YOUR GOAL
Looking at the listing below, retype exactly the lines starting at the one containing "set of calcium" and ending at the one containing "Does fluorescence along", both included, and nothing else.

DATA FOR THIS TASK
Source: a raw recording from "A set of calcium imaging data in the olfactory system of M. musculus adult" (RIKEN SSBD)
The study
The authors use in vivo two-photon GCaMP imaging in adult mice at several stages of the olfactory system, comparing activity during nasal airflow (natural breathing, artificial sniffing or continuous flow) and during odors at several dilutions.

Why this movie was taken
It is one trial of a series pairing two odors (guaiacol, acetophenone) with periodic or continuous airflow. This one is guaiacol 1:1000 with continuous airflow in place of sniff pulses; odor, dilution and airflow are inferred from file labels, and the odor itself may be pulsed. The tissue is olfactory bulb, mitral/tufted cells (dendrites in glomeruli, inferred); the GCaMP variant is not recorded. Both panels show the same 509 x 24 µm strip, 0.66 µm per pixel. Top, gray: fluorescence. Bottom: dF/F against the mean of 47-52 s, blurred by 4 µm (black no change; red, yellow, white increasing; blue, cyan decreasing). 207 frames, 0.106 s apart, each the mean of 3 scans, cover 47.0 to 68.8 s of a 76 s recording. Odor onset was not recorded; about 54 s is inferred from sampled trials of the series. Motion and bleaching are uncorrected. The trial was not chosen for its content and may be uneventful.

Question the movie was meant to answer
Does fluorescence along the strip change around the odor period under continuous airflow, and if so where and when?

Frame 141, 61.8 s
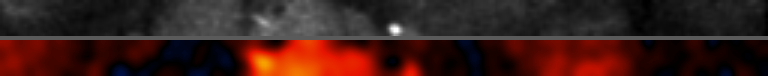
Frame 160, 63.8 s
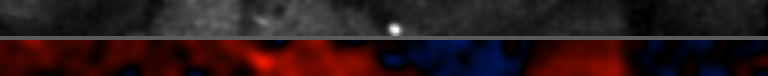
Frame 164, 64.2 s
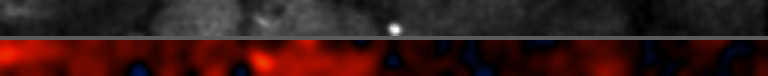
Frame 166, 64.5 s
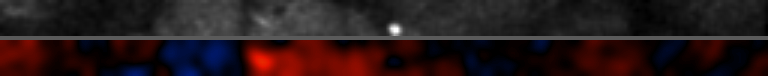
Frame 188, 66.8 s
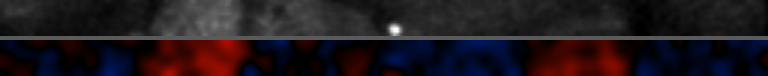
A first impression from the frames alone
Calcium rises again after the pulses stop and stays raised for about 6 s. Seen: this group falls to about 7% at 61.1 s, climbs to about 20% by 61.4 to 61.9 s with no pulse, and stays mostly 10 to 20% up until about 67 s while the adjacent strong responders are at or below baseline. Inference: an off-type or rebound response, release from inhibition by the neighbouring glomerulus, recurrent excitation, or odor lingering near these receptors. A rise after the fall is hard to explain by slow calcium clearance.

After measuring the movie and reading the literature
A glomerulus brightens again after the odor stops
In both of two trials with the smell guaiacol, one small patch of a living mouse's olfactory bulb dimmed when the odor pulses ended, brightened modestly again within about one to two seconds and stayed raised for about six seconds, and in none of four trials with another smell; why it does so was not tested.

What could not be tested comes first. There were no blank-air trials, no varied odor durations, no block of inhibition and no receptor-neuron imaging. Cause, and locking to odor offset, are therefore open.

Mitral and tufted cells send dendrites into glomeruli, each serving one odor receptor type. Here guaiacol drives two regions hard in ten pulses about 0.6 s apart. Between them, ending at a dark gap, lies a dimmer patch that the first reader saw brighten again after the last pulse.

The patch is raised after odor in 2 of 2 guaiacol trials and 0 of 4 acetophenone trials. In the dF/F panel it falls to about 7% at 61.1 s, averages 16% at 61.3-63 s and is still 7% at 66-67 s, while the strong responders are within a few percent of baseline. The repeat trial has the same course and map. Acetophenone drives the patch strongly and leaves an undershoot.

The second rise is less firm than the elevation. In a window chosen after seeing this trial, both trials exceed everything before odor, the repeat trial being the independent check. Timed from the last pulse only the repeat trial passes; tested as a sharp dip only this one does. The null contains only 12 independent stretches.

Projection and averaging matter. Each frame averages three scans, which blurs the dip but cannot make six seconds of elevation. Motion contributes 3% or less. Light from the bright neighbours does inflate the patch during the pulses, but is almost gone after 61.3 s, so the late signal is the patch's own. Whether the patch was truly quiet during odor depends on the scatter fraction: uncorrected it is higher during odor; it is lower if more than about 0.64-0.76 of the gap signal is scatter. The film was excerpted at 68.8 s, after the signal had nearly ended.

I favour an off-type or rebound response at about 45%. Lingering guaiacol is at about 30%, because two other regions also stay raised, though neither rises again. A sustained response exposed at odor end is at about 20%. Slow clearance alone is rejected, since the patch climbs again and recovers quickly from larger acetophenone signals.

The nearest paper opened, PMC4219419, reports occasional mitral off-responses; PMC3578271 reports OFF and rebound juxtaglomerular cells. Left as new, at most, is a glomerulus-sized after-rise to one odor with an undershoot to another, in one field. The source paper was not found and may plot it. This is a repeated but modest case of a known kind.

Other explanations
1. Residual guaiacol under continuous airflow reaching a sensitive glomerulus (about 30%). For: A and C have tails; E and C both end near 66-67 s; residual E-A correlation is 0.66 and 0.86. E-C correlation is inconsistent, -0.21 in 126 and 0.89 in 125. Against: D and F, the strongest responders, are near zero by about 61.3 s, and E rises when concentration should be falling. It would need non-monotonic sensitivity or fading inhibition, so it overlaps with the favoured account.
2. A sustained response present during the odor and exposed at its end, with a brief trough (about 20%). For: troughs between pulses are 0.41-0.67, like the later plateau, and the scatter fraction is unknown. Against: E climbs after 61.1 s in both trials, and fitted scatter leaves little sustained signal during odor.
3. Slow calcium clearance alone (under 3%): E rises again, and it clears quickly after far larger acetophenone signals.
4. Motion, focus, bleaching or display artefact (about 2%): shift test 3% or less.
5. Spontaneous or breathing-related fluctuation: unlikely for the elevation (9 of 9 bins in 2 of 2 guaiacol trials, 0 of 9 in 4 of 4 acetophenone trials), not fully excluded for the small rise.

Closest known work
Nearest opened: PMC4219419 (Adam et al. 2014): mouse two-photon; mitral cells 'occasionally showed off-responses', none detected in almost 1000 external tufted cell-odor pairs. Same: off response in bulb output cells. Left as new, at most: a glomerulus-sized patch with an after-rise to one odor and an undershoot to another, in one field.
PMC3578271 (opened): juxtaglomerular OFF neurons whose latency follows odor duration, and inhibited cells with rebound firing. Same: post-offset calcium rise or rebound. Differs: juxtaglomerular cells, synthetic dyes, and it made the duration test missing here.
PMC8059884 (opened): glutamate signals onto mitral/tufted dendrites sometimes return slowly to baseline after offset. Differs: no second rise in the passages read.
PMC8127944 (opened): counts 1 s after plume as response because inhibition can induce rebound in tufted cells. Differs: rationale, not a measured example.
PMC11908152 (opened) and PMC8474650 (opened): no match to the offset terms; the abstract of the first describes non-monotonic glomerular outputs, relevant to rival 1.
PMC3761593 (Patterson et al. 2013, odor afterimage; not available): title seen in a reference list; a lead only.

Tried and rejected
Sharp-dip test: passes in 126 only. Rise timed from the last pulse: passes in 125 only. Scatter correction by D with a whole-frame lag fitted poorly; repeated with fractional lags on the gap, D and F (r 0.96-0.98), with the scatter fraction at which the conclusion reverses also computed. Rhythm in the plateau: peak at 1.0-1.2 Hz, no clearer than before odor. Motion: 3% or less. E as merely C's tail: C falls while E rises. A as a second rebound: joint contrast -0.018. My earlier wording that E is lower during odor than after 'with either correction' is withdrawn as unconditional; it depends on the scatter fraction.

...

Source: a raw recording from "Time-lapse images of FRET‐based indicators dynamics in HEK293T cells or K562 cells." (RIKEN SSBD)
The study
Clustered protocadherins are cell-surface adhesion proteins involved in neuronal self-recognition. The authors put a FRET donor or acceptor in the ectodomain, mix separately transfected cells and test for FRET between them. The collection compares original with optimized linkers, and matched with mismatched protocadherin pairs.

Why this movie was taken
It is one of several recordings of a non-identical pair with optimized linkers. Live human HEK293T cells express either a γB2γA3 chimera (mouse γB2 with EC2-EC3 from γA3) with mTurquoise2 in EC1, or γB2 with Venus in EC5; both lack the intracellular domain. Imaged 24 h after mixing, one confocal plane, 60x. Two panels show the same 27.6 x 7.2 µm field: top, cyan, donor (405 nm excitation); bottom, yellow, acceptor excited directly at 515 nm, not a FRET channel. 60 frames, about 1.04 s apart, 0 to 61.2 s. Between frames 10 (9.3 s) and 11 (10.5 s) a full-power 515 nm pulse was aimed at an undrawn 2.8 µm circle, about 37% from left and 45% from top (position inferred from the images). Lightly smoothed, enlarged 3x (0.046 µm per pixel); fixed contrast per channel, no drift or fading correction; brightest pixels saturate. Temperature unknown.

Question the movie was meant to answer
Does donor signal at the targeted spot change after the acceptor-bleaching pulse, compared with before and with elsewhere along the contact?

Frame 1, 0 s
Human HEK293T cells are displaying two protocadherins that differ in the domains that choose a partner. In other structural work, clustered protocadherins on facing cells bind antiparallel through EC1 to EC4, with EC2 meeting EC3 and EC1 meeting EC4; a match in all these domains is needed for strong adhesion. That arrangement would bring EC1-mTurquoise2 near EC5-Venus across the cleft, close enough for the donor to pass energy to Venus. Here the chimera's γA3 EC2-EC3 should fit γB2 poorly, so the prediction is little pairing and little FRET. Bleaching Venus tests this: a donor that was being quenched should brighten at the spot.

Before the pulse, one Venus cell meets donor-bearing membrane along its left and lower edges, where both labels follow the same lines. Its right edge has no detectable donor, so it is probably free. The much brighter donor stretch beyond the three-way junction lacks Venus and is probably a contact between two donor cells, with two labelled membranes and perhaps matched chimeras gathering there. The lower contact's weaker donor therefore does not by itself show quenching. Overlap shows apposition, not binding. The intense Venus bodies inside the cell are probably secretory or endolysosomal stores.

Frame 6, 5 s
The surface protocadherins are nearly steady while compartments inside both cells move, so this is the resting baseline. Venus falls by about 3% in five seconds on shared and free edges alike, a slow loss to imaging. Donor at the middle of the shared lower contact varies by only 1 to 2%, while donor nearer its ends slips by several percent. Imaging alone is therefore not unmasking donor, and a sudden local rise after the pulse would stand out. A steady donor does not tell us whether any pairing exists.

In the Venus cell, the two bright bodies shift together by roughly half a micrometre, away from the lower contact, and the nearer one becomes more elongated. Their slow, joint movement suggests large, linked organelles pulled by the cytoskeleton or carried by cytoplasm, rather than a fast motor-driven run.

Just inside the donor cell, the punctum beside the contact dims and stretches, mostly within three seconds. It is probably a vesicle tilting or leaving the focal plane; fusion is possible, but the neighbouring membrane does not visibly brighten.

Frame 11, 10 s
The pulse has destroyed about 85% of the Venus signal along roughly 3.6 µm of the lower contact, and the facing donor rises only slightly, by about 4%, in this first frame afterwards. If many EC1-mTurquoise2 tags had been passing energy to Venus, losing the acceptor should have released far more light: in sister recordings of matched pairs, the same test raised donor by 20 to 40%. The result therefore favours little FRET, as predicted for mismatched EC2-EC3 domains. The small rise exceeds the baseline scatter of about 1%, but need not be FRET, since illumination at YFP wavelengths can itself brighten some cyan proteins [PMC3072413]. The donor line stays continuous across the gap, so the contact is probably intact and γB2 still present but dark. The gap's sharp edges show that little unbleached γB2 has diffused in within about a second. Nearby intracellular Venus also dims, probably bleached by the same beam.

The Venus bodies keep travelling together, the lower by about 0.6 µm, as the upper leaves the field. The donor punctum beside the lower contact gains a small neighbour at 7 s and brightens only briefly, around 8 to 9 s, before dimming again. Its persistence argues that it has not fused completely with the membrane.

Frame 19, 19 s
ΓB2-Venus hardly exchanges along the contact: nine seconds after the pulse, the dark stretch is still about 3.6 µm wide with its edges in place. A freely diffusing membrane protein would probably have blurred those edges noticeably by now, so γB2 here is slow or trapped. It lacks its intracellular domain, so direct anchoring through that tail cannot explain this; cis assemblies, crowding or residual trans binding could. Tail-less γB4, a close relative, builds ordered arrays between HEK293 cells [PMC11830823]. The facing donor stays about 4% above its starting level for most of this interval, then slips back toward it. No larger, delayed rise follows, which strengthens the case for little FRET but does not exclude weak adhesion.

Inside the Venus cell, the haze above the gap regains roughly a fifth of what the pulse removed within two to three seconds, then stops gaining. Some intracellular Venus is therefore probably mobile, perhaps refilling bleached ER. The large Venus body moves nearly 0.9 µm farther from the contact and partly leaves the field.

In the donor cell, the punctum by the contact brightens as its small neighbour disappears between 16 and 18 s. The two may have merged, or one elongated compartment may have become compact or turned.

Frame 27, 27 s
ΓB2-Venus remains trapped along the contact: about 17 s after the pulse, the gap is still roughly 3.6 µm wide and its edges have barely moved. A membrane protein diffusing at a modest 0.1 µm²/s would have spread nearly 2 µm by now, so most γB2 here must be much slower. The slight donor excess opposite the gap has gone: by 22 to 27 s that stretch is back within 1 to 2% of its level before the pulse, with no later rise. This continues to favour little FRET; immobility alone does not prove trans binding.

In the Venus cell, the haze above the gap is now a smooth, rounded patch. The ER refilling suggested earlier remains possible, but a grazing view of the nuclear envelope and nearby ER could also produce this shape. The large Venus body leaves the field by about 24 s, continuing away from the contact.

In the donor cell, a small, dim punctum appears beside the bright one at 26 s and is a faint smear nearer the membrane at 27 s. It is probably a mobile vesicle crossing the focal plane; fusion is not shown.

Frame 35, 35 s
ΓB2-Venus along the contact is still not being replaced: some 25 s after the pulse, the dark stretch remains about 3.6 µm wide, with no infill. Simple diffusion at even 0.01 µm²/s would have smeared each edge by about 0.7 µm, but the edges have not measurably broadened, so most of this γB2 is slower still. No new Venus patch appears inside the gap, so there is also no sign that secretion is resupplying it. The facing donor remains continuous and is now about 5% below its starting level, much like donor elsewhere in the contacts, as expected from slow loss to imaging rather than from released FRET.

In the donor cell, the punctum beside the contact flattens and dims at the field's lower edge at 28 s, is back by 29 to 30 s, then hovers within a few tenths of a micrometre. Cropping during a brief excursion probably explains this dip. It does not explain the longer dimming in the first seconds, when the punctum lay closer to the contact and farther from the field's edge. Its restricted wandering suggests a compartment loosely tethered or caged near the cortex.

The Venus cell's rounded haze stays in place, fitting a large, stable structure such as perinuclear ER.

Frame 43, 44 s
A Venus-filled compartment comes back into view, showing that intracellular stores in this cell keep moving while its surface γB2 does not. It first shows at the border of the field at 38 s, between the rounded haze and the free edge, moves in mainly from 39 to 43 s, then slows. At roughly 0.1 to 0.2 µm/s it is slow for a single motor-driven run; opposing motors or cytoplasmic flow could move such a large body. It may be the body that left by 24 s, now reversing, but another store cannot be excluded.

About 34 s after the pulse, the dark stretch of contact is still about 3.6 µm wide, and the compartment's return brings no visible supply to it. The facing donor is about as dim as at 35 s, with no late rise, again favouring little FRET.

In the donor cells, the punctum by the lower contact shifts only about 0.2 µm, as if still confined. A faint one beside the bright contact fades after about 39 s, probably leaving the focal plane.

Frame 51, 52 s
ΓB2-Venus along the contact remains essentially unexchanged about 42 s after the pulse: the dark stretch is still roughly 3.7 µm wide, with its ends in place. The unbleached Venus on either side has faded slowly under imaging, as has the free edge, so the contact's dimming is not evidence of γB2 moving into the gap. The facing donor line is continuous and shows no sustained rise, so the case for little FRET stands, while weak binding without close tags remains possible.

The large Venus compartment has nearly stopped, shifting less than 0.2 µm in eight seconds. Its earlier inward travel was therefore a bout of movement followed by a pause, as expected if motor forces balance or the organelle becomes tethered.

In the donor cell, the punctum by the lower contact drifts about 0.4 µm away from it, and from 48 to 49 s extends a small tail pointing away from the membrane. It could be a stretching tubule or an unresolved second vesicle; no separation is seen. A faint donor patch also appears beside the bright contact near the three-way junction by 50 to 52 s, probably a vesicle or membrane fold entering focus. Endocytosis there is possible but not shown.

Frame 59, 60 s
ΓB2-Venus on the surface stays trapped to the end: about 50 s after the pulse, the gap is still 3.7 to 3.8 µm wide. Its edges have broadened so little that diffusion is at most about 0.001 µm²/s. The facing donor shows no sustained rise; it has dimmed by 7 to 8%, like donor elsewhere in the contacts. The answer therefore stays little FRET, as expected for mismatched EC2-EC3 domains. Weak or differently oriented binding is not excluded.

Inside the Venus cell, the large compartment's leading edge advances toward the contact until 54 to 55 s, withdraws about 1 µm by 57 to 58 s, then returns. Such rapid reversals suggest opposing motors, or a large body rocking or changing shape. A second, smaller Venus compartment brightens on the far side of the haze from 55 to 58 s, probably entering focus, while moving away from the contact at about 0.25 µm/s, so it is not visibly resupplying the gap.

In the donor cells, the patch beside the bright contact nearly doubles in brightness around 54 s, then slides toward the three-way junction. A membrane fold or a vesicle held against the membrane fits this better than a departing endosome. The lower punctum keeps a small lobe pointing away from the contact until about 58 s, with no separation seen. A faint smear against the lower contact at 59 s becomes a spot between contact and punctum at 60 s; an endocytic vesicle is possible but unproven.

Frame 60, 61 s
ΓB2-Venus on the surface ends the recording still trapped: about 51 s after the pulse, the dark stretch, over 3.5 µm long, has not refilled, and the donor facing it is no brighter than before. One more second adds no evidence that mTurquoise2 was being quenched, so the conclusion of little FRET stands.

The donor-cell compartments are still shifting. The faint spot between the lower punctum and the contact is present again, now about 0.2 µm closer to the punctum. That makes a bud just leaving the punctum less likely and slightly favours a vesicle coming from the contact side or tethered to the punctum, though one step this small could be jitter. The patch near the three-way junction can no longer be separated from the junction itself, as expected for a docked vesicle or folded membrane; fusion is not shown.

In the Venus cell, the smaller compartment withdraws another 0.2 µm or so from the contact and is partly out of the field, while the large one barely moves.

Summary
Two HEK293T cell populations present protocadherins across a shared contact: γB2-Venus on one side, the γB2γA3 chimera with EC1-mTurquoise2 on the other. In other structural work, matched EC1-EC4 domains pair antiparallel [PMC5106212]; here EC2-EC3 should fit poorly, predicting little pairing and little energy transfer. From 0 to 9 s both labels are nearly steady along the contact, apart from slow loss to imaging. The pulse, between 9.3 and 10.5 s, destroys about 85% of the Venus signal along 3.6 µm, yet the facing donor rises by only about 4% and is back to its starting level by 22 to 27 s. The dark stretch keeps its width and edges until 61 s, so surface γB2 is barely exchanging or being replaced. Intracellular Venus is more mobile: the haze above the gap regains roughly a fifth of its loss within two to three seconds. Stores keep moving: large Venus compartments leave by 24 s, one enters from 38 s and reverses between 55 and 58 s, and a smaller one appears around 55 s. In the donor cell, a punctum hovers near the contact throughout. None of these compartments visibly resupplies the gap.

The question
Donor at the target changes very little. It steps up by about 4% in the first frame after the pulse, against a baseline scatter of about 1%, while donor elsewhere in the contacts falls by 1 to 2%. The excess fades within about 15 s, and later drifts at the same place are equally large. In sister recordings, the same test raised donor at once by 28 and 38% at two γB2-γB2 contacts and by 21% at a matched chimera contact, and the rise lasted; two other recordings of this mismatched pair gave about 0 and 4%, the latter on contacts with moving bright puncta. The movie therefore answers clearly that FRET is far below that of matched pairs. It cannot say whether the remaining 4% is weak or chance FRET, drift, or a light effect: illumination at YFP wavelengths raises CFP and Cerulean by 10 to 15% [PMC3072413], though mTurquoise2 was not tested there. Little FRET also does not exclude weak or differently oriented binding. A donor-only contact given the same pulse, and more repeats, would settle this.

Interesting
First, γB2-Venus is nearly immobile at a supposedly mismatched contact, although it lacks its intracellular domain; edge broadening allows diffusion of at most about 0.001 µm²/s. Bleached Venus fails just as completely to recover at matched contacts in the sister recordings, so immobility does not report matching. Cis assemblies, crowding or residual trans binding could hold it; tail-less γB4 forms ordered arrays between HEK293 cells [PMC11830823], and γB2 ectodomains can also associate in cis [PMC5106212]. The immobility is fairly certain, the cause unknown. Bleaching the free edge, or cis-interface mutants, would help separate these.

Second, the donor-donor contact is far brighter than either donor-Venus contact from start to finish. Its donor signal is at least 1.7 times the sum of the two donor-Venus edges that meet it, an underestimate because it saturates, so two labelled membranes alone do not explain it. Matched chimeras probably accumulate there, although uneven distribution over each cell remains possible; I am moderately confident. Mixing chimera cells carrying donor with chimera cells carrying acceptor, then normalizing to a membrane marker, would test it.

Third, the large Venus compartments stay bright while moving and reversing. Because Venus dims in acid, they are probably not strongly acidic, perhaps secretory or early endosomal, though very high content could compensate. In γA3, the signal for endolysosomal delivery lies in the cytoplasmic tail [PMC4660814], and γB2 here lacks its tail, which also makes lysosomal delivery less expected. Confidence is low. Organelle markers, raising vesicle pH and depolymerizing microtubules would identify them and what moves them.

RESPONSE FOR THIS EXERCISE
Source: a raw recording from "A set of calcium imaging data in the olfactory system of M. musculus adult" (RIKEN SSBD)
The study
The authors use in vivo two-photon GCaMP imaging in adult mice at several stages of the olfactory system, comparing activity during nasal airflow (natural breathing, artificial sniffing or continuous flow) and during odors at several dilutions.

Why this movie was taken
It is one trial of a series pairing two odors (guaiacol, acetophenone) with periodic or continuous airflow. This one is guaiacol 1:1000 with continuous airflow in place of sniff pulses; odor, dilution and airflow are inferred from file labels, and the odor itself may be pulsed. The tissue is olfactory bulb, mitral/tufted cells (dendrites in glomeruli, inferred); the GCaMP variant is not recorded. Both panels show the same 509 x 24 µm strip, 0.66 µm per pixel. Top, gray: fluorescence. Bottom: dF/F against the mean of 47-52 s, blurred by 4 µm (black no change; red, yellow, white increasing; blue, cyan decreasing). 207 frames, 0.106 s apart, each the mean of 3 scans, cover 47.0 to 68.8 s of a 76 s recording. Odor onset was not recorded; about 54 s is inferred from sampled trials of the series. Motion and bleaching are uncorrected. The trial was not chosen for its content and may be uneventful.

Question the movie was meant to answer
Does fluorescence along the strip change around the odor period under continuous airflow, and if so where and when?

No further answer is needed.